[Collected data entries]
+-------+

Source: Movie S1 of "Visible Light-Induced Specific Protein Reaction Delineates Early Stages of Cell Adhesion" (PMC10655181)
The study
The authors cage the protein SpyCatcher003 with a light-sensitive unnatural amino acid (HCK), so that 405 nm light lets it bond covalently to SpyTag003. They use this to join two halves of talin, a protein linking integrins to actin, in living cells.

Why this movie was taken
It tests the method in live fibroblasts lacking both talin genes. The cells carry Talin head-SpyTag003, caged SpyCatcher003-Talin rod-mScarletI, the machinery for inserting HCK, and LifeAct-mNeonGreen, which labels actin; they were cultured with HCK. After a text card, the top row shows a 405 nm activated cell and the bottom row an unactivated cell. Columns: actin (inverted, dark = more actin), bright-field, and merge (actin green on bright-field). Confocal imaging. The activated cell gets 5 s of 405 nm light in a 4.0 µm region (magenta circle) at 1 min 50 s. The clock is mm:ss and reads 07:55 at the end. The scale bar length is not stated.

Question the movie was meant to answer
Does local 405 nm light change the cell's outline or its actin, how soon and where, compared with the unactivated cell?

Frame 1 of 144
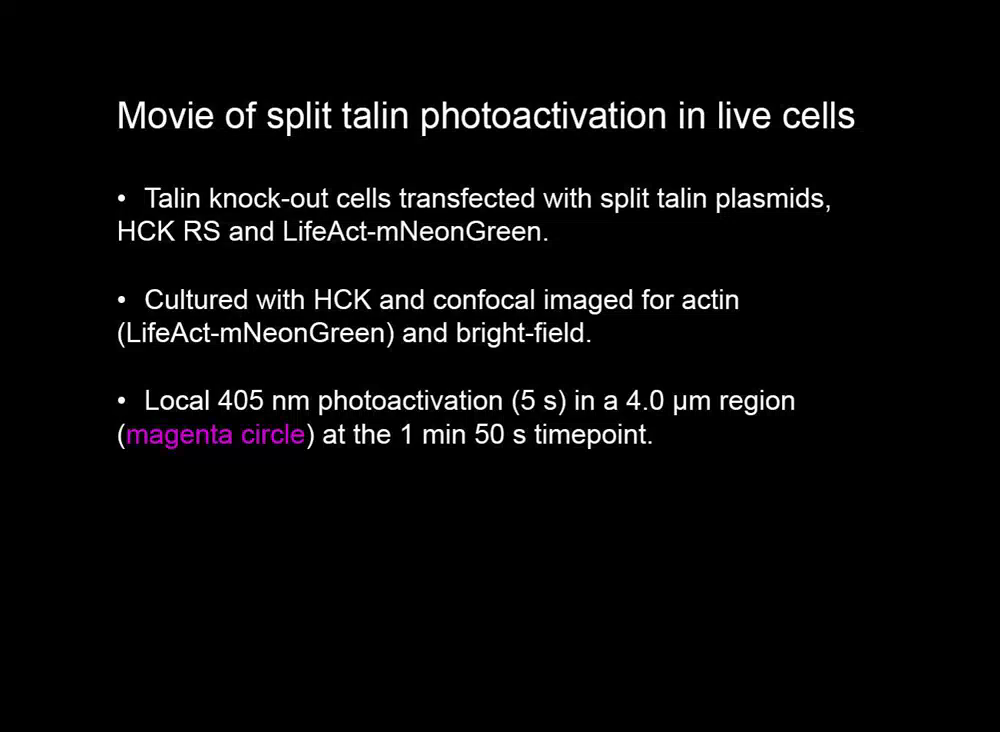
These fibroblasts lack both talin genes, so they are missing the protein that normally couples integrins to actin. In ordinary fibroblasts, talin's head binds the integrin β tail and helps activate it, while the rod binds actin filaments and recruits vinculin as it is stretched. That link lets actin flowing rearward from the cell edge pull on the matrix, so polymerisation can push the membrane outward; talin-null cells generally spread poorly and stay rounded.

Here talin is returned in two pieces, a head carrying SpyTag003 and a rod carrying SpyCatcher003. HCK, placed in SpyCatcher003 by its dedicated tRNA synthetase (HCK RS), blocks the covalent bond until 405 nm light removes the cage. A 5 s pulse in a 4.0 µm spot at 1 min 50 s should therefore rebuild head-to-rod talin locally, and the question is whether that alone starts protrusion or actin reorganisation. Freed SpyCatcher and joined talin can diffuse, so any response may reach beyond the spot.

This opening card shows no cells, so their state cannot yet be judged. Before the pulse I expect little intact talin and weak adhesion, with LifeAct-mNeonGreen reporting filamentous actin but not talin joining itself.

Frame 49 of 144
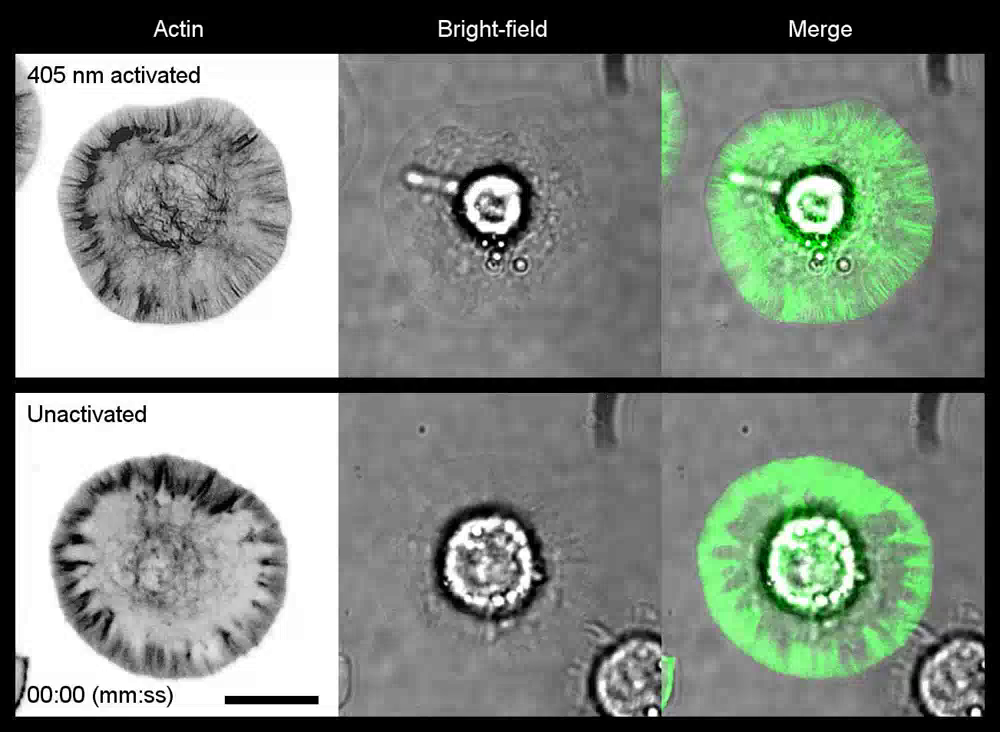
Before any uncaging, both fibroblasts already hold a broad, thin, nearly circular lamella around a thick, refractile cell body. That corrects my expectation of poorly spread, rounded cells. The outline suggests that membrane is being pushed or held out similarly all around, with no clear front or rear. LifeAct-mNeonGreen shows actin in radial ribs near the rim, and neither cell has long stress fibres crossing it.

In other work, talin-null fibroblasts whose weak adhesion is bypassed with Mn2+ spread as just such discs, driven by kindlin-paxillin signalling without talin, whereas talin head alone did not rescue their adhesion to fibronectin [PMC4749545]. The discs here are therefore probably kindlin-driven, and head alone is unlikely to explain the attachment; the separate rod, the substrate or some light-independent joining may help. Too little head-to-rod linkage probably exists to bear traction and polarise the cell.

The cells differ at the start: the one to be activated has fine ribs, a few dense patches and a central actin meshwork, whereas the control has coarser bundles outside an actin-poorer zone. Each cell's own pre-pulse state is therefore the fairer baseline. This is 00:00, so nothing here is a response to light.

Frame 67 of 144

+-------+

ASSIGNMENT:
The lines to copy are those above that contain the string "little".

ANSWER BELOW:
This opening card shows no cells, so their state cannot yet be judged. Before the pulse I expect little intact talin and weak adhesion, with LifeAct-mNeonGreen reporting filamentous actin but not talin joining itself.
In other work, talin-null fibroblasts whose weak adhesion is bypassed with Mn2+ spread as just such discs, driven by kindlin-paxillin signalling without talin, whereas talin head alone did not rescue their adhesion to fibronectin [PMC4749545]. The discs here are therefore probably kindlin-driven, and head alone is unlikely to explain the attachment; the separate rod, the substrate or some light-independent joining may help. Too little head-to-rod linkage probably exists to bear traction and polarise the cell.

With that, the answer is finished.